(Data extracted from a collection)
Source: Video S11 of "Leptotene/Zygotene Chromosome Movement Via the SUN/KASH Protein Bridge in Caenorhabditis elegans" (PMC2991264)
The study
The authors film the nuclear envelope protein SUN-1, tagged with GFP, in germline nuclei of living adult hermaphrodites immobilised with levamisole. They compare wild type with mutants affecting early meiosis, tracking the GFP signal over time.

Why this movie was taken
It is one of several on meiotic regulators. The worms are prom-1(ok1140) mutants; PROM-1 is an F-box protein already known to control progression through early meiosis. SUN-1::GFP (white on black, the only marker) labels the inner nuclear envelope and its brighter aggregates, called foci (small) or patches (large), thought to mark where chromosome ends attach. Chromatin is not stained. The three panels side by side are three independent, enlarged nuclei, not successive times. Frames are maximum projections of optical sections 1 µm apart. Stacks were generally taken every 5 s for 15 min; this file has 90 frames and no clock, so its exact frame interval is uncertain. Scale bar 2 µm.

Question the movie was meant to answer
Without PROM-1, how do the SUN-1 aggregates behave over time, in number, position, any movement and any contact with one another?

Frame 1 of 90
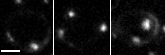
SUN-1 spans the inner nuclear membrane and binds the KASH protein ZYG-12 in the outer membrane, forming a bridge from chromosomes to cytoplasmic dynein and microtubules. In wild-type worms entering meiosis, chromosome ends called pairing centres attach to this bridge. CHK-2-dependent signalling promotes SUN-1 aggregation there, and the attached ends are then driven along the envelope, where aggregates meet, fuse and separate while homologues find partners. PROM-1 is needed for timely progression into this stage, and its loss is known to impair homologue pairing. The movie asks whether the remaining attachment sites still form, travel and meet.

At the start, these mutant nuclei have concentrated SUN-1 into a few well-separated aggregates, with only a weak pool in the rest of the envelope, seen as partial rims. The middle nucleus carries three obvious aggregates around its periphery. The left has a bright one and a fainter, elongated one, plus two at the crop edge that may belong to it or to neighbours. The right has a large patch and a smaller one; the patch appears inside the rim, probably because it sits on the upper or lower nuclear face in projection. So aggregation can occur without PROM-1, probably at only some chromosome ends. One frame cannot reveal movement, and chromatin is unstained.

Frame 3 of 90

* * *

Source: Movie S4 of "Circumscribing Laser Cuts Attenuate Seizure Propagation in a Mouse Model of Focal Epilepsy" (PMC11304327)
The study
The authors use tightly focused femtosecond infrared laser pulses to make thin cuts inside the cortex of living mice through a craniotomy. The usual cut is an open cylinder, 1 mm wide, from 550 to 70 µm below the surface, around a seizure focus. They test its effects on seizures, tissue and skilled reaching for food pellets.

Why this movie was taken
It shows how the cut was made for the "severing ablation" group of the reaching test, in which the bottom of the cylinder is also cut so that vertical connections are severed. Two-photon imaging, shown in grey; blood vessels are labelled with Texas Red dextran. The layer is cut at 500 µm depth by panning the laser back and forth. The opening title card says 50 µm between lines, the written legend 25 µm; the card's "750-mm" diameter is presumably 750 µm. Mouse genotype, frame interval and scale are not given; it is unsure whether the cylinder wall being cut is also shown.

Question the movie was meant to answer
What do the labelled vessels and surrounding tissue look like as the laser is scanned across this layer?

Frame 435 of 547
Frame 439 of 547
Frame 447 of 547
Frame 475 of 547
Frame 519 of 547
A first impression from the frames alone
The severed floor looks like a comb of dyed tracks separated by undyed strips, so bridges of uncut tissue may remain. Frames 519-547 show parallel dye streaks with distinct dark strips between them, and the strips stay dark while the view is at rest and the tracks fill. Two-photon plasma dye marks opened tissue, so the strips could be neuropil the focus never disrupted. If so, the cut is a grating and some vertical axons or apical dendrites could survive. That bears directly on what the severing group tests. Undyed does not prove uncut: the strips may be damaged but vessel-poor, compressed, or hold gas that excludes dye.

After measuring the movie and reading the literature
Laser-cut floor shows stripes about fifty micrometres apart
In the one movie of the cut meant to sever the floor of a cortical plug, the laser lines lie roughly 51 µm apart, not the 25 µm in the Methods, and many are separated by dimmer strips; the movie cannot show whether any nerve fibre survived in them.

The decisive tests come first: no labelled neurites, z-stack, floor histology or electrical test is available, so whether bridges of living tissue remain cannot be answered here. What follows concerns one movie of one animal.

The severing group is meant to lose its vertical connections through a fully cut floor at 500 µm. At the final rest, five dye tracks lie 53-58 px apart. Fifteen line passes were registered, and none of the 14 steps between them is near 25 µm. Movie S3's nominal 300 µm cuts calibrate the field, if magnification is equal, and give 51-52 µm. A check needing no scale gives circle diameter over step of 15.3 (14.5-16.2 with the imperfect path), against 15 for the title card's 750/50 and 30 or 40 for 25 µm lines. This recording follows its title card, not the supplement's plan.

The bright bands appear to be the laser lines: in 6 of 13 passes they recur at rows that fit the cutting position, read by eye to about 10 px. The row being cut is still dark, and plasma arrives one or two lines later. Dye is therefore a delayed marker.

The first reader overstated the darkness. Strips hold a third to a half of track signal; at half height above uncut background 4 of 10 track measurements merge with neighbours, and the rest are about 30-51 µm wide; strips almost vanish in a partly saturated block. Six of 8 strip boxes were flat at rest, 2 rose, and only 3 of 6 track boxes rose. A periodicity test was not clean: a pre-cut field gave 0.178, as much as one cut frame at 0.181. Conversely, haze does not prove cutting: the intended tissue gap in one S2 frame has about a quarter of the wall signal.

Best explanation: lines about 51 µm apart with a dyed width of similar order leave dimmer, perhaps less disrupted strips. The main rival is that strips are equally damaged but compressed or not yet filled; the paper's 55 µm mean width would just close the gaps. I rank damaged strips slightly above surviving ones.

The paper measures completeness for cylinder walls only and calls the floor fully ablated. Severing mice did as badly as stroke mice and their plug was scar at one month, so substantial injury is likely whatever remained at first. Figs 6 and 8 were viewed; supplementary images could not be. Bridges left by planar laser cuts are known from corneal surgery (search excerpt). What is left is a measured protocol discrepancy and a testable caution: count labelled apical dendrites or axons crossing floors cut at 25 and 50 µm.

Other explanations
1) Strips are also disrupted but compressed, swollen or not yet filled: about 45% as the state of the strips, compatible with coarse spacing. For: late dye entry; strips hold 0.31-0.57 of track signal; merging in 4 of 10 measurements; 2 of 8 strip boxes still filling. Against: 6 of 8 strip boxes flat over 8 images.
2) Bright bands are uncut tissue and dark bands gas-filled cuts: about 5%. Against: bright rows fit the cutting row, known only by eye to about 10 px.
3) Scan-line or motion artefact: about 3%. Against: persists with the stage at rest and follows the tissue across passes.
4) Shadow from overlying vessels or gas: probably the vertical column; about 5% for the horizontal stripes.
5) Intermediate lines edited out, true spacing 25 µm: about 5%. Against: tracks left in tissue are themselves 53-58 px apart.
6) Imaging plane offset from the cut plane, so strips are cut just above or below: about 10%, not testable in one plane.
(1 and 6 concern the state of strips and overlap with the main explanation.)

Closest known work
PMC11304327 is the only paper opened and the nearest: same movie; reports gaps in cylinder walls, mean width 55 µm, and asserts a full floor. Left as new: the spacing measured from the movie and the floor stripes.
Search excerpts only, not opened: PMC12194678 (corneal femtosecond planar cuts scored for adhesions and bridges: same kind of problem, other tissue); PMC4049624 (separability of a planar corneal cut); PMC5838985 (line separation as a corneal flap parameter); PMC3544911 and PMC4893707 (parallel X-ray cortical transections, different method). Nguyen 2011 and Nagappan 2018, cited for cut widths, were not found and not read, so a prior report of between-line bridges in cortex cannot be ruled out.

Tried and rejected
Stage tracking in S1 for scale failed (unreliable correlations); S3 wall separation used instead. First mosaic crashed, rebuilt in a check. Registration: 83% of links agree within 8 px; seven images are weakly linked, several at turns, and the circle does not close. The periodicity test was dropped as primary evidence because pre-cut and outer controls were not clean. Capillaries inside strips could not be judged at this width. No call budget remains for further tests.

▶ _Work request_
Your task is to restate, word for word, only those lines above that fall between the line holding "Source: Movie S4" and the line holding "Frame 519 of 547", inclusive.

▶ _Exercise solution_
Source: Movie S4 of "Circumscribing Laser Cuts Attenuate Seizure Propagation in a Mouse Model of Focal Epilepsy" (PMC11304327)
The study
The authors use tightly focused femtosecond infrared laser pulses to make thin cuts inside the cortex of living mice through a craniotomy. The usual cut is an open cylinder, 1 mm wide, from 550 to 70 µm below the surface, around a seizure focus. They test its effects on seizures, tissue and skilled reaching for food pellets.

Why this movie was taken
It shows how the cut was made for the "severing ablation" group of the reaching test, in which the bottom of the cylinder is also cut so that vertical connections are severed. Two-photon imaging, shown in grey; blood vessels are labelled with Texas Red dextran. The layer is cut at 500 µm depth by panning the laser back and forth. The opening title card says 50 µm between lines, the written legend 25 µm; the card's "750-mm" diameter is presumably 750 µm. Mouse genotype, frame interval and scale are not given; it is unsure whether the cylinder wall being cut is also shown.

Question the movie was meant to answer
What do the labelled vessels and surrounding tissue look like as the laser is scanned across this layer?

Frame 435 of 547
Frame 439 of 547
Frame 447 of 547
Frame 475 of 547
Frame 519 of 547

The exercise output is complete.